→ THE PROBLEM: Please transcribe every record below exactly, leaving out the pictures.

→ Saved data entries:
+ + +

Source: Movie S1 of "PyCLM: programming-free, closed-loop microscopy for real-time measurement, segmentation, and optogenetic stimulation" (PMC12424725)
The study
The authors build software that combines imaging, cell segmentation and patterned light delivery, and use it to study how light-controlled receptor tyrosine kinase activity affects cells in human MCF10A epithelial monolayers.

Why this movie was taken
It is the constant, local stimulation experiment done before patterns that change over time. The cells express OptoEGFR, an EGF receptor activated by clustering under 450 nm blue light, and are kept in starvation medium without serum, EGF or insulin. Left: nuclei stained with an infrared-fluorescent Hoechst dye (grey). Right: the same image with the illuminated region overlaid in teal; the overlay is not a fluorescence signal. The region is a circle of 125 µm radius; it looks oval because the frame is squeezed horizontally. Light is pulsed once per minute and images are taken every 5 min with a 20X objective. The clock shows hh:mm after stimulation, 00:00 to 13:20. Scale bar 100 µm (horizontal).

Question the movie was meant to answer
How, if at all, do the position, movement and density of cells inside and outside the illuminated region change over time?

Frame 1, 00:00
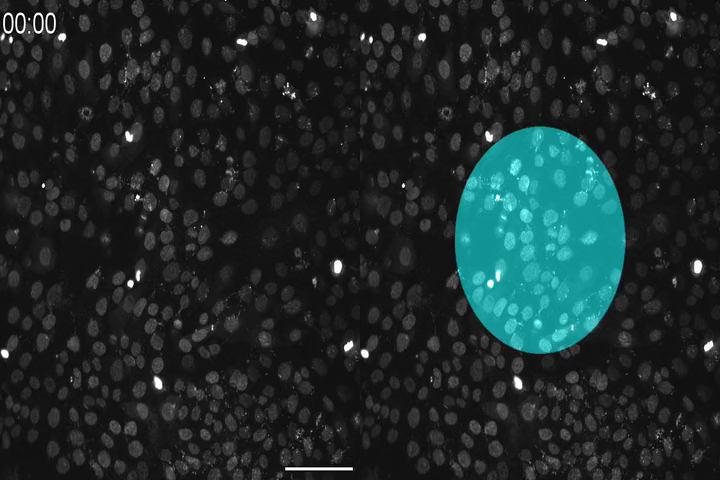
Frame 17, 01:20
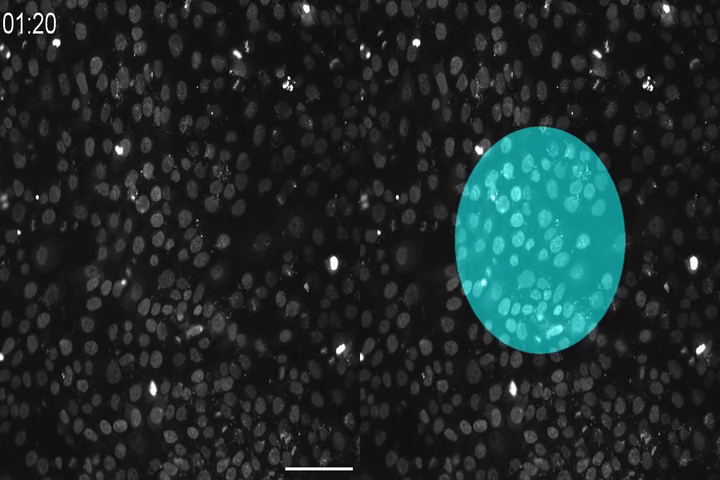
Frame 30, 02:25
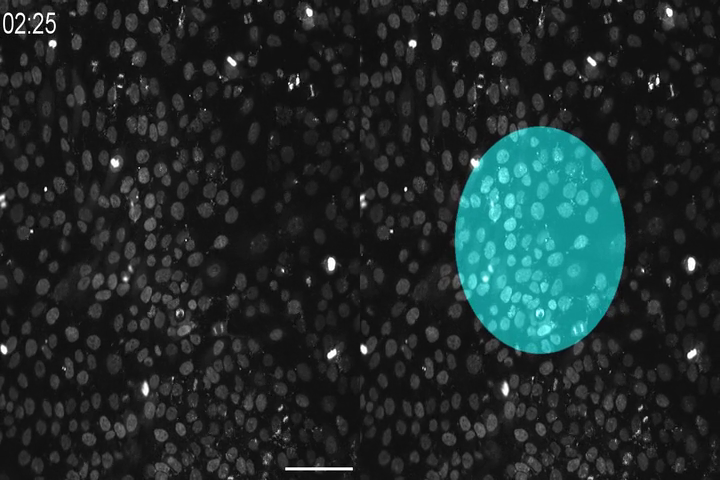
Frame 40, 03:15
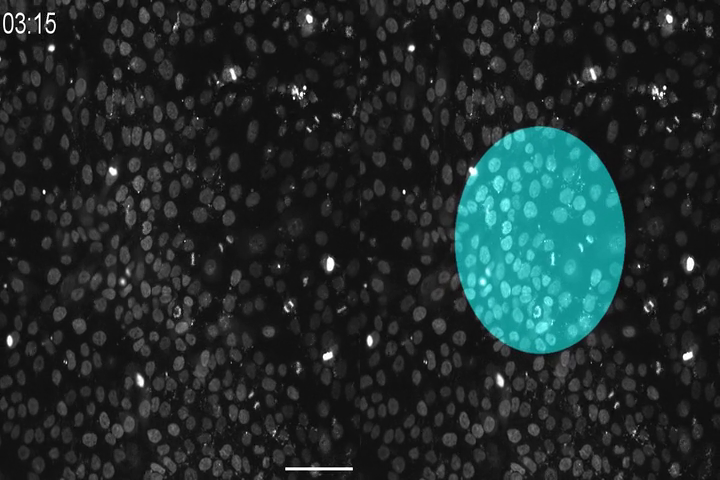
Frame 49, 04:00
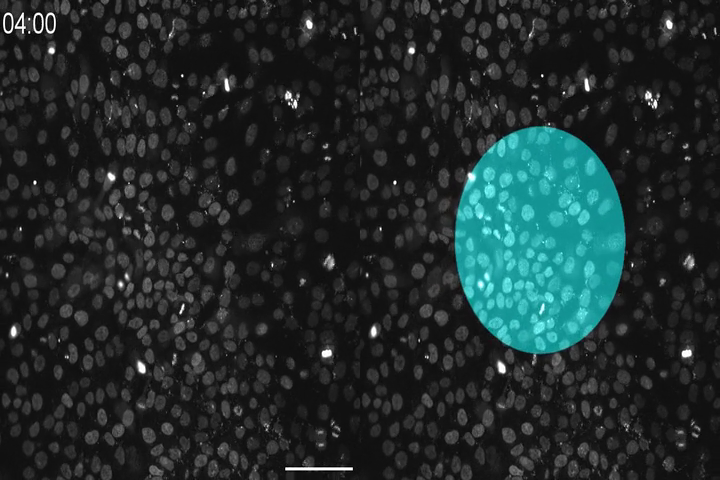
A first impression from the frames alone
Dead bodies blur once they are in the lit sheet, possibly reporting that lit cells grow taller. The frames show a sharp bright body pair in the lower-left disc at 00:00 that is dim and fuzzy by about 01:20 and stays as blurred spots. The body below the disc is sharp until about 04:55, then becomes a diffuse haze from 05:25-05:40 as it crosses into the light, and never recovers. Several bodies outside, such as the large right-hand one, stay sharp for 13 h. Two bodies losing focus inside suggest local height change. Inference: lit cells become columnar, or stack, and lift debris out of the nuclear focal plane. The early blur precedes strong crowding, so a direct shape change driven by receptor activity is possible.

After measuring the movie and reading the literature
Some dead bodies blur when a cell divides
Bright dead-cell remnants in this cell sheet go in and out of focus in the dark as well as in the light, and in four of seven large fades, including the early one in the lit area, the fade coincides with division of a touching cell, so the early blur is not evidence that light makes cells taller.

What cannot be tested comes first: there is no z-stack, membrane marker or second fixed-disc movie, so height and engulfment are not measured. One count also went against a broad version of my explanation: in Movie S2 only about 8 of 26 fading events coincide with division of a touching cell.

The reader was right that bright bodies in the lit area fade and blur. Three of five followed there (the lower-left pair and the body from below) end far dimmer, against none of six dark bodies. The claim that bodies outside stay sharp is wrong: two of six dark bodies dip as deeply and recover, including the large right-hand one. 'Never recovers' fails for the upper-left rim body, which is bright again for the last six hours while still at the lit edge.

The early blur has a visible companion event. The elongated member of the pair touches a nucleus that condenses at frames 12-13, forms a plate at 14-15 and has divided by 17, as the body fades. The same timing is seen for the rim body and for two dark bodies: four of seven large fades in this movie. None of 22 windows without a dip in Movie S2 had a touching cell divide, scored by eye and not blind. Division is not sufficient: two bodies beside dividing nuclei dip only slightly. That rounding carries the body out of the confocal section is inferred.

Three fades lack a dividing partner. The round pair member falls beside its companion's division, the pair falls again at frames 56-62 with a division nearby, and the lower body fades gradually among converging nuclei. Density in the disc doubles and haze rises from 18 to 26 with none outside, so thickening or overlap from crowding is plausible. Digestion, a small disc-only step near frame 56 and light-driven heightening are not excluded for these. A cluster that stays bright in mid-disc speaks against a uniform lift.

The paper uses this experiment for migration only; Fig. 2B and Fig. S1A show tracks and velocities. The nearest paper opened, PMC5505699, covers cell-in-cell formation and host division. What is left as new is small: the timing of blur and return with a neighbour's division in a few bodies, an expected result of mitotic rounding. A z-stack with a membrane marker through one such division would settle it.

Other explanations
1. Direct light-driven cell heightening. For: all 3 lasting fades are in the lit area and haze rises only there. Against: the early blur coincides with a division (n = 1 body); 2 of 6 dark bodies blur as deeply; 1 rim body refocuses while at the lit edge; 1 cluster persists mid-disc. As cause of the early blur about 7%; as a contributor to the lasting fade about 17%. Not excluded.
2. Crowding-driven thickening or overlap. For: density doubles inside, haze 18 -> 26, fuzzy overlapping nuclei; the lower body fades gradually among converging nuclei. Against: no z data, 3 bodies, one movie. About 50% for the lasting fade.
3. Digestion, dye loss or shedding. For: the lower body's wide-aperture signal falls 22302 -> 9020 (clipped at first) and never returns. Against: recovery of others. About 25% for the lasting losses, about 3% for reversible dips.
4. Local focus step or tilt. For: several lit-area bodies fall together near frame 56 and the disc shows a small step. Against: nuclei and an unsaturated dark body show none; onsets differ slightly. About 10%.
5. Ordinary vertical jostling of bodies without any division. For: most S2 dips have no visible division. Against: timing in 4 of 7 S1 fades. About 15% for the early blur.
6. Tracker or compression artefact. Excluded for S1 cases by raw crops.

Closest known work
PMC5505699 (opened, passages read), Mitosis can drive cell cannibalism through entosis. Same: cell-in-cell bodies in human epithelial culture; internalised cells mostly die and the outer cell is prone to division failure (citing earlier work). Differs: it concerns how bodies form and how hosts divide, not bodies leaving and re-entering focus; no light stimulus. Left as new: only the timing of blur and return with a touching cell's division, in a few bodies.
Abstract only, not opened: PMC9816111 (cell-in-cell nuclei in dividing cells of Pals1-mutant mouse brain; differs in tissue and question); PMC11390485 (epithelial stem cells digest apoptotic neighbours; no host mitosis); PMC8473723 (light-activated FGF receptor promotes migration; no height or debris).
No result found described height change read from debris, or inclusion defocus in host mitosis; the search covers titles and abstracts only.

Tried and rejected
Division as the main cause of all blurring: rejected after counting, about 8 of 26 S2 dips. Global focus loss: nuclear sharpness stable. Sudden field-wide change at frame 56: none, only a small disc step. Degradation as a general cause: rejected by recovery of four bodies. Automatic dips in S2 and S4 include tracker swaps, duplicates and frame-edge cases, so the counts are approximate and by eye. S4 control rows that fell on the clock were discarded. S5 not usable.

+ + +

→ EXERCISE ANSWER:
Source: Movie S1 of "PyCLM: programming-free, closed-loop microscopy for real-time measurement, segmentation, and optogenetic stimulation" (PMC12424725)
The study
The authors build software that combines imaging, cell segmentation and patterned light delivery, and use it to study how light-controlled receptor tyrosine kinase activity affects cells in human MCF10A epithelial monolayers.

Why this movie was taken
It is the constant, local stimulation experiment done before patterns that change over time. The cells express OptoEGFR, an EGF receptor activated by clustering under 450 nm blue light, and are kept in starvation medium without serum, EGF or insulin. Left: nuclei stained with an infrared-fluorescent Hoechst dye (grey). Right: the same image with the illuminated region overlaid in teal; the overlay is not a fluorescence signal. The region is a circle of 125 µm radius; it looks oval because the frame is squeezed horizontally. Light is pulsed once per minute and images are taken every 5 min with a 20X objective. The clock shows hh:mm after stimulation, 00:00 to 13:20. Scale bar 100 µm (horizontal).

Question the movie was meant to answer
How, if at all, do the position, movement and density of cells inside and outside the illuminated region change over time?

Frame 1, 00:00
Frame 17, 01:20
Frame 30, 02:25
Frame 40, 03:15
Frame 49, 04:00
A first impression from the frames alone
Dead bodies blur once they are in the lit sheet, possibly reporting that lit cells grow taller. The frames show a sharp bright body pair in the lower-left disc at 00:00 that is dim and fuzzy by about 01:20 and stays as blurred spots. The body below the disc is sharp until about 04:55, then becomes a diffuse haze from 05:25-05:40 as it crosses into the light, and never recovers. Several bodies outside, such as the large right-hand one, stay sharp for 13 h. Two bodies losing focus inside suggest local height change. Inference: lit cells become columnar, or stack, and lift debris out of the nuclear focal plane. The early blur precedes strong crowding, so a direct shape change driven by receptor activity is possible.

After measuring the movie and reading the literature
Some dead bodies blur when a cell divides
Bright dead-cell remnants in this cell sheet go in and out of focus in the dark as well as in the light, and in four of seven large fades, including the early one in the lit area, the fade coincides with division of a touching cell, so the early blur is not evidence that light makes cells taller.

What cannot be tested comes first: there is no z-stack, membrane marker or second fixed-disc movie, so height and engulfment are not measured. One count also went against a broad version of my explanation: in Movie S2 only about 8 of 26 fading events coincide with division of a touching cell.

The reader was right that bright bodies in the lit area fade and blur. Three of five followed there (the lower-left pair and the body from below) end far dimmer, against none of six dark bodies. The claim that bodies outside stay sharp is wrong: two of six dark bodies dip as deeply and recover, including the large right-hand one. 'Never recovers' fails for the upper-left rim body, which is bright again for the last six hours while still at the lit edge.

The early blur has a visible companion event. The elongated member of the pair touches a nucleus that condenses at frames 12-13, forms a plate at 14-15 and has divided by 17, as the body fades. The same timing is seen for the rim body and for two dark bodies: four of seven large fades in this movie. None of 22 windows without a dip in Movie S2 had a touching cell divide, scored by eye and not blind. Division is not sufficient: two bodies beside dividing nuclei dip only slightly. That rounding carries the body out of the confocal section is inferred.

Three fades lack a dividing partner. The round pair member falls beside its companion's division, the pair falls again at frames 56-62 with a division nearby, and the lower body fades gradually among converging nuclei. Density in the disc doubles and haze rises from 18 to 26 with none outside, so thickening or overlap from crowding is plausible. Digestion, a small disc-only step near frame 56 and light-driven heightening are not excluded for these. A cluster that stays bright in mid-disc speaks against a uniform lift.

The paper uses this experiment for migration only; Fig. 2B and Fig. S1A show tracks and velocities. The nearest paper opened, PMC5505699, covers cell-in-cell formation and host division. What is left as new is small: the timing of blur and return with a neighbour's division in a few bodies, an expected result of mitotic rounding. A z-stack with a membrane marker through one such division would settle it.

Other explanations
1. Direct light-driven cell heightening. For: all 3 lasting fades are in the lit area and haze rises only there. Against: the early blur coincides with a division (n = 1 body); 2 of 6 dark bodies blur as deeply; 1 rim body refocuses while at the lit edge; 1 cluster persists mid-disc. As cause of the early blur about 7%; as a contributor to the lasting fade about 17%. Not excluded.
2. Crowding-driven thickening or overlap. For: density doubles inside, haze 18 -> 26, fuzzy overlapping nuclei; the lower body fades gradually among converging nuclei. Against: no z data, 3 bodies, one movie. About 50% for the lasting fade.
3. Digestion, dye loss or shedding. For: the lower body's wide-aperture signal falls 22302 -> 9020 (clipped at first) and never returns. Against: recovery of others. About 25% for the lasting losses, about 3% for reversible dips.
4. Local focus step or tilt. For: several lit-area bodies fall together near frame 56 and the disc shows a small step. Against: nuclei and an unsaturated dark body show none; onsets differ slightly. About 10%.
5. Ordinary vertical jostling of bodies without any division. For: most S2 dips have no visible division. Against: timing in 4 of 7 S1 fades. About 15% for the early blur.
6. Tracker or compression artefact. Excluded for S1 cases by raw crops.

Closest known work
PMC5505699 (opened, passages read), Mitosis can drive cell cannibalism through entosis. Same: cell-in-cell bodies in human epithelial culture; internalised cells mostly die and the outer cell is prone to division failure (citing earlier work). Differs: it concerns how bodies form and how hosts divide, not bodies leaving and re-entering focus; no light stimulus. Left as new: only the timing of blur and return with a touching cell's division, in a few bodies.
Abstract only, not opened: PMC9816111 (cell-in-cell nuclei in dividing cells of Pals1-mutant mouse brain; differs in tissue and question); PMC11390485 (epithelial stem cells digest apoptotic neighbours; no host mitosis); PMC8473723 (light-activated FGF receptor promotes migration; no height or debris).
No result found described height change read from debris, or inclusion defocus in host mitosis; the search covers titles and abstracts only.

Tried and rejected
Division as the main cause of all blurring: rejected after counting, about 8 of 26 S2 dips. Global focus loss: nuclear sharpness stable. Sudden field-wide change at frame 56: none, only a small disc step. Degradation as a general cause: rejected by recovery of four bodies. Automatic dips in S2 and S4 include tracker swaps, duplicates and frame-edge cases, so the counts are approximate and by eye. S4 control rows that fell on the clock were discarded. S5 not usable.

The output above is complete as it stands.